尾瀬の話になると、一般的に長蔵小屋を建てた平野長蔵氏が主役になりがちである。尾瀬の素晴らしさを世に知らせ、その真価を伝え、尾瀬のダム化を防止し、又国立公園の指定、等に付いては、武田久吉博士の存在と努力に負うところが多大であり、武田久吉博士なかりせば尾瀬はダム化され、貯水池になっていたかもしれない。

私が何としても尾瀬と武田久吉博士との歴史を書こうと思ったきっかけは、長野県松本市に生まれで、昭和の初めに多くの山岳名著を世に送り出した梓書房社長だった、岡茂雄氏の著書「閑居漫筆」(1986年6月発刊)を昨年読んでからである。この本の中には岡氏が関係者から聞き、調査した平野家と武田久吉博士との一般に語られていない重要な事実が書かれていたからである。

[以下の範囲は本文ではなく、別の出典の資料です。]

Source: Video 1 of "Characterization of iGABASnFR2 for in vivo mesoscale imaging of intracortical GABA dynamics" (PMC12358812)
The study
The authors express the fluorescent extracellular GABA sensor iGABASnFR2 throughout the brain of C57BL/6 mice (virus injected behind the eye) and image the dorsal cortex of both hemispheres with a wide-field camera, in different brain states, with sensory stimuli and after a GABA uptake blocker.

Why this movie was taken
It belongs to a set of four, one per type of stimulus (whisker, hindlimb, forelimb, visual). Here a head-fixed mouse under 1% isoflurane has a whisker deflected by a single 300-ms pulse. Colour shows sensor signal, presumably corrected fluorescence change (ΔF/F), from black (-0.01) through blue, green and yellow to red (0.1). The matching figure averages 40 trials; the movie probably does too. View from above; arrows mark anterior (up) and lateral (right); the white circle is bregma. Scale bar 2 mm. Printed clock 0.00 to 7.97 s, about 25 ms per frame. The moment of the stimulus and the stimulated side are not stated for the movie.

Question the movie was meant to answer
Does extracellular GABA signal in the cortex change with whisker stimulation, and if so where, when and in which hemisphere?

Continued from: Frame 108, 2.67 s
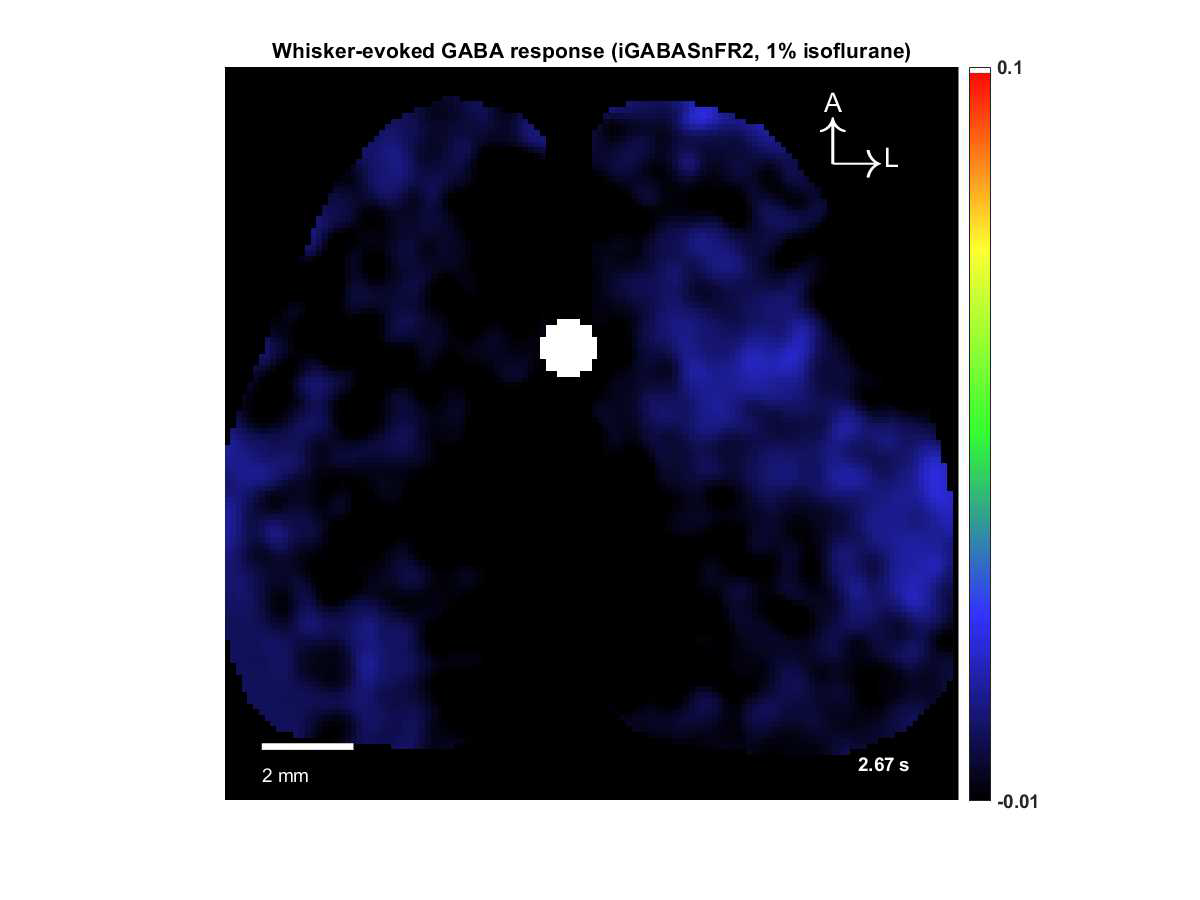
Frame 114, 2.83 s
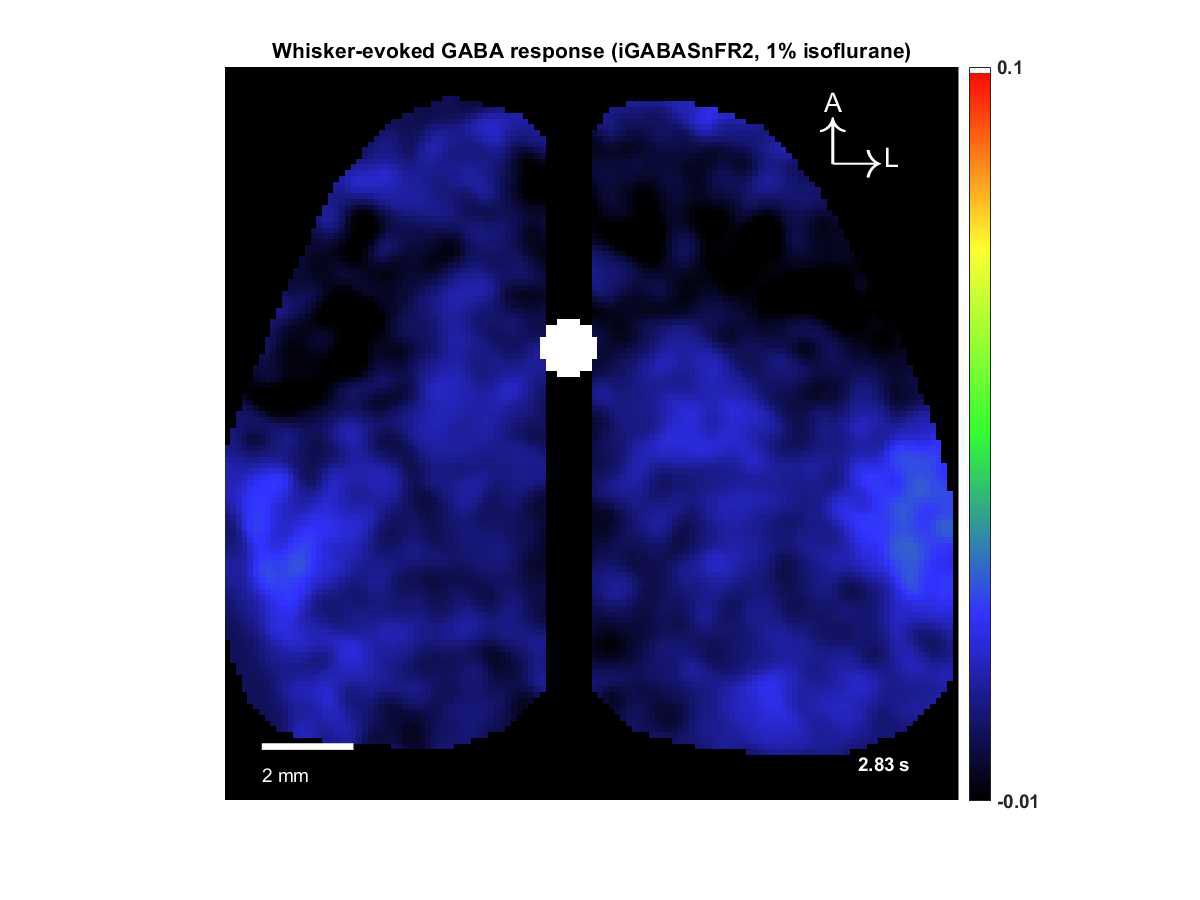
The cortex rebuilds its GABA signal, and two nearly mirror-image lateral foci now stand out. The right one strengthens in place from the surviving lateral remnant, clearly by 2.75 s, and reaches about 2.5% by 2.83 s. The left follows within roughly 0.05 s and climbs to about 2%. Posteromedial cortex also recovers from the scale floor, earlier on the left, while right anterior cortex falls and a left anterolateral patch stays low.

This opposite behaviour of front and back argues against one uniform optical artefact. Interneurons in both lateral regions may be releasing GABA together, coordinated by callosal or shared thalamic input, with the right slightly ahead. The foci lie well lateral to the limb areas mapped by the companion recordings, in the lateral barrel field or neighbouring secondary somatosensory and auditory cortex. With no stimulus marked and the right focus recurring where one peaked at 2.42 s, a site prone to spontaneous bouts is the likeliest source, though regional blood volume remains possible.

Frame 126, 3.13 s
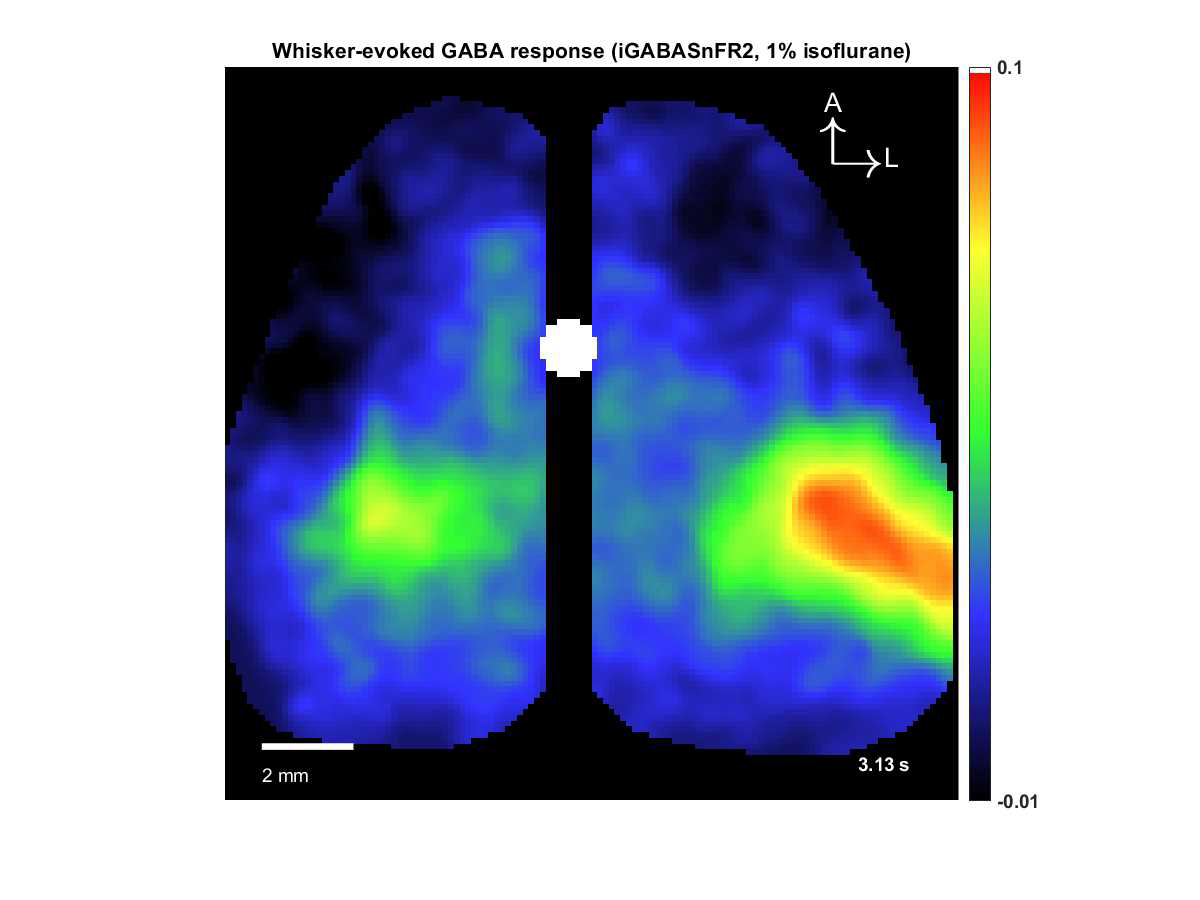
The whisker deflection now drives a rapid GABA release, strongest in the right hemisphere. The stimulus is marked at 2.98 s, when the cortex is near baseline.

Right lateral cortex leads, reaching about 3% at 3.02 s, 6% by 3.08 s and 9% by 3.13 s, with the maximum in the probable barrel field. A limb toward the lateral margin, probably secondary somatosensory cortex, rises with it within a frame; voltage imaging elsewhere puts that area only about 3 ms behind (PMC6972923). A left parietal focus shows from 3.05 s and reaches 6-7%, medial to the mirror site of the right maximum, which gains only about 1%. Medial cortex beside and ahead of bregma, probably motor, reaches about 3%.

Right dominance suggests left-whisker input: thalamic axons recruit right interneurons, and callosal and corticocortical fibres others, since GABA cannot diffuse that far. The order of relay is unresolved, because half-rise times across these areas differ by less than one frame and by less than the sensor's rise time of about 43 ms in culture (PMC12999171). In barrel cortex elsewhere, whisker air puffs also raised extracellular GABA (PMC12999171). Hindlimb and forelimb stimuli leave this right lateral cortex near baseline at 3.10 s, arguing against a general response to stimulator sound. Blood-volume responses typically take longer.

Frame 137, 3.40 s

「草加山の会」創立当時の原点と言われる「尾瀬」への一つの認識として、この文章を読んで頂ければ幸いです。 この問題を書くに当たり資料としての古書、新書を買い集めていたが、必要な資料もほぼ集まったので、この辺りで纏めてみようと思い立ち書くこととした。

武田久吉博士

武田久吉博士は植物学教授として北大、京大の教壇に立ち大正、昭和と活躍し、かつ日本山岳会会長まで歴任した登山家であり、また高山植物の大家でもあるので、高山植物に関する著作も多い。また幕末時代イギリスの公使パークスの通訳として、高杉晋作や西郷隆盛等に会い、幕末の志士達にも信頼され、のちに東南アジアの大使を歴任しイギリスで、「サー」の称号を頂いた程の、日本の歴史に残る偉大な外交官「アーネスト、サトウ」を父に持つ運命を背負っている。「サトウ」という名前は何か日本人の様に感じるが完全なイギリス人であり、武田久吉博士の風貌は正に外国人である。この為武田久吉博士の事を書くとなると多くの資料、特に「アーネスト、サトウ」関係の物も必要となる。「アーネスト、サトウ」も登山好きで日本の多くの山々を登っており、明治14年に日本で始めて北アルプスを含めた旅行ガイドブック「日本旅行案内記」を発行している。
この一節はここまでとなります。